Stored records:
========
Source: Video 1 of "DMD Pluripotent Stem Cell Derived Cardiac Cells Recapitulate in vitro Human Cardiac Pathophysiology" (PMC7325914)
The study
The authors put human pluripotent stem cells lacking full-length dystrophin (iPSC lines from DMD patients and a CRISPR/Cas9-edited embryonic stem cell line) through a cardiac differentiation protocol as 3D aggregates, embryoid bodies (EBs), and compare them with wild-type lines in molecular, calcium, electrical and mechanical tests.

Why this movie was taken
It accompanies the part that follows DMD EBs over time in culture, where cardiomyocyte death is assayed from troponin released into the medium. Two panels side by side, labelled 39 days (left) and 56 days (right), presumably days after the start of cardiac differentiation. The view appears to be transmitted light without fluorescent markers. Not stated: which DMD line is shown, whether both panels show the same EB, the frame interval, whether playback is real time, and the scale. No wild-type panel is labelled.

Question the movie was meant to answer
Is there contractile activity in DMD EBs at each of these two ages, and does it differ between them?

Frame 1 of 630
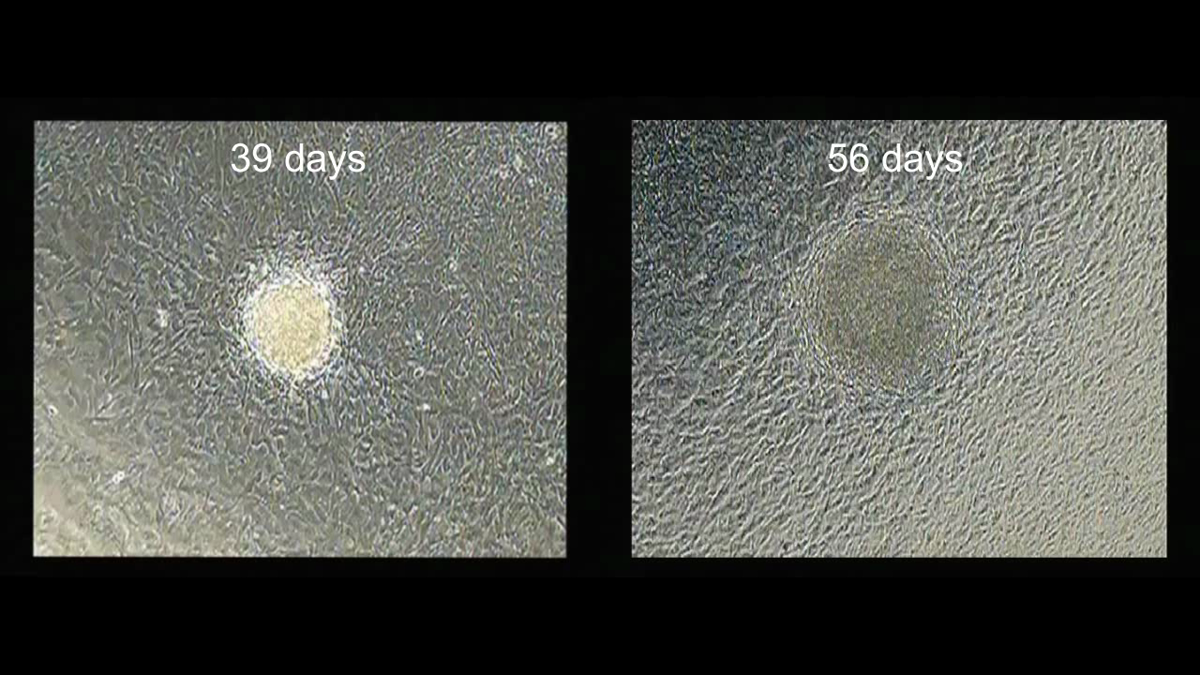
Each embryoid body (EB) is a dense 3D aggregate that should hold cardiomyocytes among other cell types, attached to a layer of cells spread over the dish. In stem-cell-derived heart muscle generally, immature cardiomyocytes depolarise spontaneously and gap junctions pass the signal on. Calcium entering through L-type channels triggers more release from internal stores, and calcium bound to troponin lets myosin pull on actin, so coupled cells twitch together. Dystrophin normally ties cortical actin through the dystroglycan complex to laminin outside, spreading that load across the membrane. Without the full-length protein, membranes tear and leak calcium more easily, and dying cells release troponin. The movie asks whether these mutant EBs still beat at 39 and 56 days.

At 39 days, the EB is a compact mound ringed by crowded cells, with elongated, spindle-like cells spread around it, probably fibroblast-like or other non-muscle cells. At 56 days, the EB is rounded with a distinct rim, set in a continuous cell sheet. Both remain intact and attached, but shape cannot show whether their cardiomyocytes are alive or excitable. Illumination differs and scale is unstated, so neither brightness nor apparent size measures growth or death. One frame cannot reveal beating; rhythmic tissue displacement would.

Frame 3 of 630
========
Task brief
Reproduce these records exactly, but not the pictures.

Exercise output
Source: Video 1 of "DMD Pluripotent Stem Cell Derived Cardiac Cells Recapitulate in vitro Human Cardiac Pathophysiology" (PMC7325914)
The study
The authors put human pluripotent stem cells lacking full-length dystrophin (iPSC lines from DMD patients and a CRISPR/Cas9-edited embryonic stem cell line) through a cardiac differentiation protocol as 3D aggregates, embryoid bodies (EBs), and compare them with wild-type lines in molecular, calcium, electrical and mechanical tests.

Why this movie was taken
It accompanies the part that follows DMD EBs over time in culture, where cardiomyocyte death is assayed from troponin released into the medium. Two panels side by side, labelled 39 days (left) and 56 days (right), presumably days after the start of cardiac differentiation. The view appears to be transmitted light without fluorescent markers. Not stated: which DMD line is shown, whether both panels show the same EB, the frame interval, whether playback is real time, and the scale. No wild-type panel is labelled.

Question the movie was meant to answer
Is there contractile activity in DMD EBs at each of these two ages, and does it differ between them?

Frame 1 of 630
Each embryoid body (EB) is a dense 3D aggregate that should hold cardiomyocytes among other cell types, attached to a layer of cells spread over the dish. In stem-cell-derived heart muscle generally, immature cardiomyocytes depolarise spontaneously and gap junctions pass the signal on. Calcium entering through L-type channels triggers more release from internal stores, and calcium bound to troponin lets myosin pull on actin, so coupled cells twitch together. Dystrophin normally ties cortical actin through the dystroglycan complex to laminin outside, spreading that load across the membrane. Without the full-length protein, membranes tear and leak calcium more easily, and dying cells release troponin. The movie asks whether these mutant EBs still beat at 39 and 56 days.

At 39 days, the EB is a compact mound ringed by crowded cells, with elongated, spindle-like cells spread around it, probably fibroblast-like or other non-muscle cells. At 56 days, the EB is rounded with a distinct rim, set in a continuous cell sheet. Both remain intact and attached, but shape cannot show whether their cardiomyocytes are alive or excitable. Illumination differs and scale is unstated, so neither brightness nor apparent size measures growth or death. One frame cannot reveal beating; rhythmic tissue displacement would.

Frame 3 of 630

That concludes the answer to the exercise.